-- ACTIVITY --
Copy out every record below exactly as written, but leave out any pictures.

-- SOURCE RECORDS --
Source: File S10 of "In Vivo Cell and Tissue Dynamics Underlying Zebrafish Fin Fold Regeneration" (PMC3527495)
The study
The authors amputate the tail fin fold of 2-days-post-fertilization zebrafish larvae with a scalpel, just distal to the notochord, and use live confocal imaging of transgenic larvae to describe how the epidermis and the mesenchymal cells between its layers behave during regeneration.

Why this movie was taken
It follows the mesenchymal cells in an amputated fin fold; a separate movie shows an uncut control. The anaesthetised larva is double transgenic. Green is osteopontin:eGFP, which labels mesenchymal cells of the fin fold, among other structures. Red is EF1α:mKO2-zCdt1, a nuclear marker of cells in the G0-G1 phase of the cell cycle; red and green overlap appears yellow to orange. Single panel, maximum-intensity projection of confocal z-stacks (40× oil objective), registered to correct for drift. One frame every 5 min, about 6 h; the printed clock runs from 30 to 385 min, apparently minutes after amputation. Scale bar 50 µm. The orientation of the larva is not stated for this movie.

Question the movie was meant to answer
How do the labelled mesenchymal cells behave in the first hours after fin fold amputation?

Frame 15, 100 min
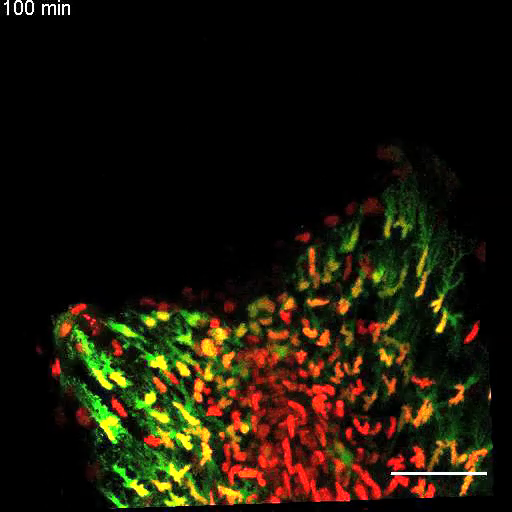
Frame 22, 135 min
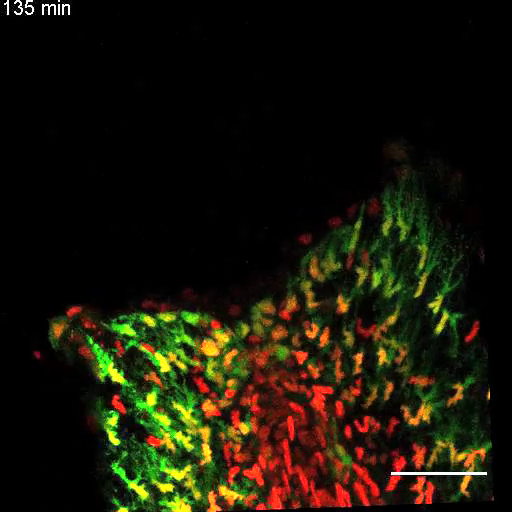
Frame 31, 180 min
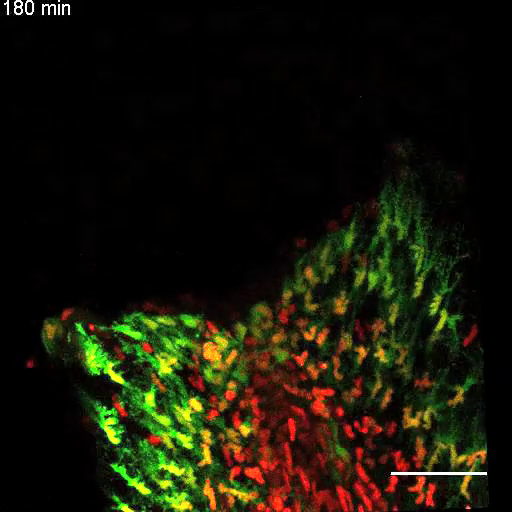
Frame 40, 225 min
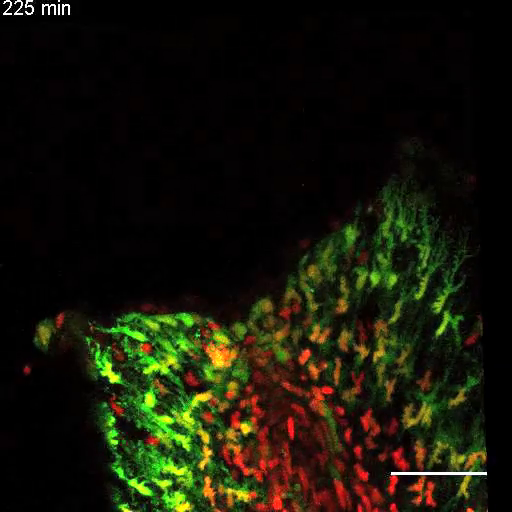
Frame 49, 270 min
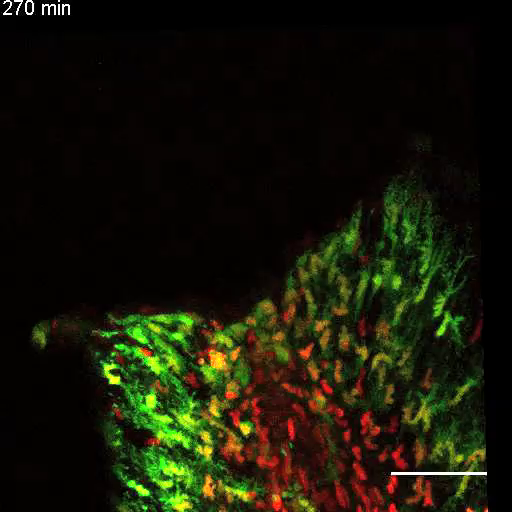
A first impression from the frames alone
Granular double-labelled body enlarges among rounded mesenchymal cells, sprouts points, becomes a rod, rounds up and loses its core. Seen: a large granular eGFP/mKO2 body becomes distinct from a cluster of rounded double-labelled cells by about 80-130 min. It spreads into a lobed shape after 210 min, bears pointed extensions at about 250 min, is rod-like at 300-340 min, compact again by 350-360 min and much dimmer by 370 min. zCdt1 should be nuclear, so granular mKO2 mixed with eGFP through a large body suggests ingested or fragmented cell contents. Inference: a phagocyte that has engulfed wound-adjacent mesenchymal cells is the leading reading. A mesenchymal cell engulfing its neighbours, or several overlapping or dying cells, remain possible. The early growth within the rounded cluster hints at where the cargo came from.

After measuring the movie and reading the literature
A bright cell changes shape beside the notochord
In one cut zebrafish tail, one very bright double-coloured body beside the notochord changes shape and creeps about 20 µm away from the wound, but the flattened images do not show that it steadily grows or swallows its neighbours, and a similar bright body sits in the one uncut fish available.

The deciding tests, single z-planes and a phagocyte marker, are not available. What follows concerns 1 body in 1 cut larva and 1 uncut control.

After the fin fold is cut, mesenchymal cells beside the notochord round up and many move towards the wound. Among them is a conspicuously bright body with both labels. The first reader saw it grow, sprout points, become a rod, round up and fade, and proposed a phagocyte that had eaten its neighbours.

The shape changes are real. The body also moves, about 21 µm net towards the trunk between frames 20 and 71, with residual drift below half a pixel. Growth is less secure. Across 15 frames its area goes up and down: 88-92 µm2 at frames 21-29, 132 when an orange cell touches it at frames 41-45, 98 at frame 49, 146 when it lies over a pair of cells at frame 57, and 67 at the end. Values of 114 and 110 at frames 33 and 53 are not explained by those contacts. The right-hand "point" is mainly the orange cell, still present at frame 72. Texture is no coarser than in other double-labelled objects. The final dimming is real on screen, but a change of depth could cause it.

Some evidence keeps uptake open. A red neighbour becomes a rim of the body and is no longer separate by about frame 21, and the lower pair is no longer resolved at the end. A ring-like particle sits beside it at frames 47-54. Red appears longer than most nuclei. I did not count neighbours systematically, and overlap in depth could produce each of these.

The uncut fish has one similar bright orange body beside the notochord from its first frame. It hardly moves, its elongation depends on the method, and it may be two cells. It shows that a body of this look can exist without a wound, not that it is the same cell type.

I favour a bright mesenchymal cell, perhaps with a partner, at about 45%; a phagocyte at about 25%. Its net speed is far below published tracked speeds of peripheral macrophages, though the two measures differ.

The source paper describes rounding and migration of this population and uses this movie in Figure 6, but the passages and panels I examined do not discuss the body. Its caspase-3 supplement tests days, not hours. What is left is one unidentified cell or cell pair with an unusual direction of movement: low interest until it is seen again with a marker.

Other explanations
1. Phagocyte with labelled cargo (about 25%). For: changing outline, red that may exceed a nucleus, persistent signal, one ring-like particle at frames 47-54, and a red neighbour that stops being separable. Against: no lasting area gain; a similar body in 1 of 1 uncut fish; net speed of about 5 µm/h, well below 150-187 µm/h for peripheral macrophages, although that is a tracked average speed at 3 dpf and mine is net displacement. The caspase-3 supplement starts at 1 day and does not test these hours.
2. Two or more bright cells overlapping throughout (about 17%). For: lobes separate and rejoin; the control body resolves into two peaks by frames 61-70. Against: continuous main track.
3. Pigment or other autofluorescence (about 8%). For: shared red/green outline and persistence. Against: weak fine-scale red/green correlation, 0.16 on average, itself weakened by clipping. No spectral or brightfield test.
4. Dying cell (about 5%). For: ring particle, late dimming. Against: hours of movement without break-up.
5. Drift or splicing: excluded for the movement over the frames tested.

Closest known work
Nearest: PMC3527495 (source, opened). Same movie and same cell population; it reports rounding and movement towards the wound. Left as new: one undescribed bright body moving towards the trunk, unidentified.
PMC6413720 (opened by keyword): peripheral tail macrophages move at an average 155.6 µm/h in intact and 186.8 µm/h in injured larvae. Same tissue and injury type; differs in age, marker, speed measure and much greater speed.
PMC8566576 (opened by keyword): macrophages make long contacts with neural-crest-derived cells in the regenerating fin fold. No engulfment passage was returned.
PMC5596562 (opened by keyword): macrophage subsets in larval fin regeneration; phagocytosis appears as background.
PMC5360449 (opened by keyword): apoptosis of regenerative cells in myeloid-deficient mutants; not live engulfment.
PMC10110399 (search abstract only): Langerhans cells engulf axon debris in adult zebrafish skin; different stage, tissue and cargo.

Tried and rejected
Plain thresholding merged the body with neighbours and was replaced by hand-marked watershed; markers were placed by eye, and identity before frame 10 is uncertain. Persistence as proof of cargo or autofluorescence was rejected because red is clipped and other bright objects also persist. Granularity as proof of cargo was rejected. Control elongation is not robust: thresholded length is 34.3 µm at frame 11 and 34.2 at frame 72, whereas a half-maximum split gives 17 then 27 µm at frames 21 and 41 and two pieces later. Searches on engulfment, osteopontin macrophages and pigment cells found no paper describing this event; the search covers only open titles and abstracts.

-- ANSWER SPACE --
Source: File S10 of "In Vivo Cell and Tissue Dynamics Underlying Zebrafish Fin Fold Regeneration" (PMC3527495)
The study
The authors amputate the tail fin fold of 2-days-post-fertilization zebrafish larvae with a scalpel, just distal to the notochord, and use live confocal imaging of transgenic larvae to describe how the epidermis and the mesenchymal cells between its layers behave during regeneration.

Why this movie was taken
It follows the mesenchymal cells in an amputated fin fold; a separate movie shows an uncut control. The anaesthetised larva is double transgenic. Green is osteopontin:eGFP, which labels mesenchymal cells of the fin fold, among other structures. Red is EF1α:mKO2-zCdt1, a nuclear marker of cells in the G0-G1 phase of the cell cycle; red and green overlap appears yellow to orange. Single panel, maximum-intensity projection of confocal z-stacks (40× oil objective), registered to correct for drift. One frame every 5 min, about 6 h; the printed clock runs from 30 to 385 min, apparently minutes after amputation. Scale bar 50 µm. The orientation of the larva is not stated for this movie.

Question the movie was meant to answer
How do the labelled mesenchymal cells behave in the first hours after fin fold amputation?

Frame 15, 100 min
Frame 22, 135 min
Frame 31, 180 min
Frame 40, 225 min
Frame 49, 270 min
A first impression from the frames alone
Granular double-labelled body enlarges among rounded mesenchymal cells, sprouts points, becomes a rod, rounds up and loses its core. Seen: a large granular eGFP/mKO2 body becomes distinct from a cluster of rounded double-labelled cells by about 80-130 min. It spreads into a lobed shape after 210 min, bears pointed extensions at about 250 min, is rod-like at 300-340 min, compact again by 350-360 min and much dimmer by 370 min. zCdt1 should be nuclear, so granular mKO2 mixed with eGFP through a large body suggests ingested or fragmented cell contents. Inference: a phagocyte that has engulfed wound-adjacent mesenchymal cells is the leading reading. A mesenchymal cell engulfing its neighbours, or several overlapping or dying cells, remain possible. The early growth within the rounded cluster hints at where the cargo came from.

After measuring the movie and reading the literature
A bright cell changes shape beside the notochord
In one cut zebrafish tail, one very bright double-coloured body beside the notochord changes shape and creeps about 20 µm away from the wound, but the flattened images do not show that it steadily grows or swallows its neighbours, and a similar bright body sits in the one uncut fish available.

The deciding tests, single z-planes and a phagocyte marker, are not available. What follows concerns 1 body in 1 cut larva and 1 uncut control.

After the fin fold is cut, mesenchymal cells beside the notochord round up and many move towards the wound. Among them is a conspicuously bright body with both labels. The first reader saw it grow, sprout points, become a rod, round up and fade, and proposed a phagocyte that had eaten its neighbours.

The shape changes are real. The body also moves, about 21 µm net towards the trunk between frames 20 and 71, with residual drift below half a pixel. Growth is less secure. Across 15 frames its area goes up and down: 88-92 µm2 at frames 21-29, 132 when an orange cell touches it at frames 41-45, 98 at frame 49, 146 when it lies over a pair of cells at frame 57, and 67 at the end. Values of 114 and 110 at frames 33 and 53 are not explained by those contacts. The right-hand "point" is mainly the orange cell, still present at frame 72. Texture is no coarser than in other double-labelled objects. The final dimming is real on screen, but a change of depth could cause it.

Some evidence keeps uptake open. A red neighbour becomes a rim of the body and is no longer separate by about frame 21, and the lower pair is no longer resolved at the end. A ring-like particle sits beside it at frames 47-54. Red appears longer than most nuclei. I did not count neighbours systematically, and overlap in depth could produce each of these.

The uncut fish has one similar bright orange body beside the notochord from its first frame. It hardly moves, its elongation depends on the method, and it may be two cells. It shows that a body of this look can exist without a wound, not that it is the same cell type.

I favour a bright mesenchymal cell, perhaps with a partner, at about 45%; a phagocyte at about 25%. Its net speed is far below published tracked speeds of peripheral macrophages, though the two measures differ.

The source paper describes rounding and migration of this population and uses this movie in Figure 6, but the passages and panels I examined do not discuss the body. Its caspase-3 supplement tests days, not hours. What is left is one unidentified cell or cell pair with an unusual direction of movement: low interest until it is seen again with a marker.

Other explanations
1. Phagocyte with labelled cargo (about 25%). For: changing outline, red that may exceed a nucleus, persistent signal, one ring-like particle at frames 47-54, and a red neighbour that stops being separable. Against: no lasting area gain; a similar body in 1 of 1 uncut fish; net speed of about 5 µm/h, well below 150-187 µm/h for peripheral macrophages, although that is a tracked average speed at 3 dpf and mine is net displacement. The caspase-3 supplement starts at 1 day and does not test these hours.
2. Two or more bright cells overlapping throughout (about 17%). For: lobes separate and rejoin; the control body resolves into two peaks by frames 61-70. Against: continuous main track.
3. Pigment or other autofluorescence (about 8%). For: shared red/green outline and persistence. Against: weak fine-scale red/green correlation, 0.16 on average, itself weakened by clipping. No spectral or brightfield test.
4. Dying cell (about 5%). For: ring particle, late dimming. Against: hours of movement without break-up.
5. Drift or splicing: excluded for the movement over the frames tested.

Closest known work
Nearest: PMC3527495 (source, opened). Same movie and same cell population; it reports rounding and movement towards the wound. Left as new: one undescribed bright body moving towards the trunk, unidentified.
PMC6413720 (opened by keyword): peripheral tail macrophages move at an average 155.6 µm/h in intact and 186.8 µm/h in injured larvae. Same tissue and injury type; differs in age, marker, speed measure and much greater speed.
PMC8566576 (opened by keyword): macrophages make long contacts with neural-crest-derived cells in the regenerating fin fold. No engulfment passage was returned.
PMC5596562 (opened by keyword): macrophage subsets in larval fin regeneration; phagocytosis appears as background.
PMC5360449 (opened by keyword): apoptosis of regenerative cells in myeloid-deficient mutants; not live engulfment.
PMC10110399 (search abstract only): Langerhans cells engulf axon debris in adult zebrafish skin; different stage, tissue and cargo.

Tried and rejected
Plain thresholding merged the body with neighbours and was replaced by hand-marked watershed; markers were placed by eye, and identity before frame 10 is uncertain. Persistence as proof of cargo or autofluorescence was rejected because red is clipped and other bright objects also persist. Granularity as proof of cargo was rejected. Control elongation is not robust: thresholded length is 34.3 µm at frame 11 and 34.2 at frame 72, whereas a half-maximum split gives 17 then 27 µm at frames 21 and 41 and two pieces later. Searches on engulfment, osteopontin macrophages and pigment cells found no paper describing this event; the search covers only open titles and abstracts.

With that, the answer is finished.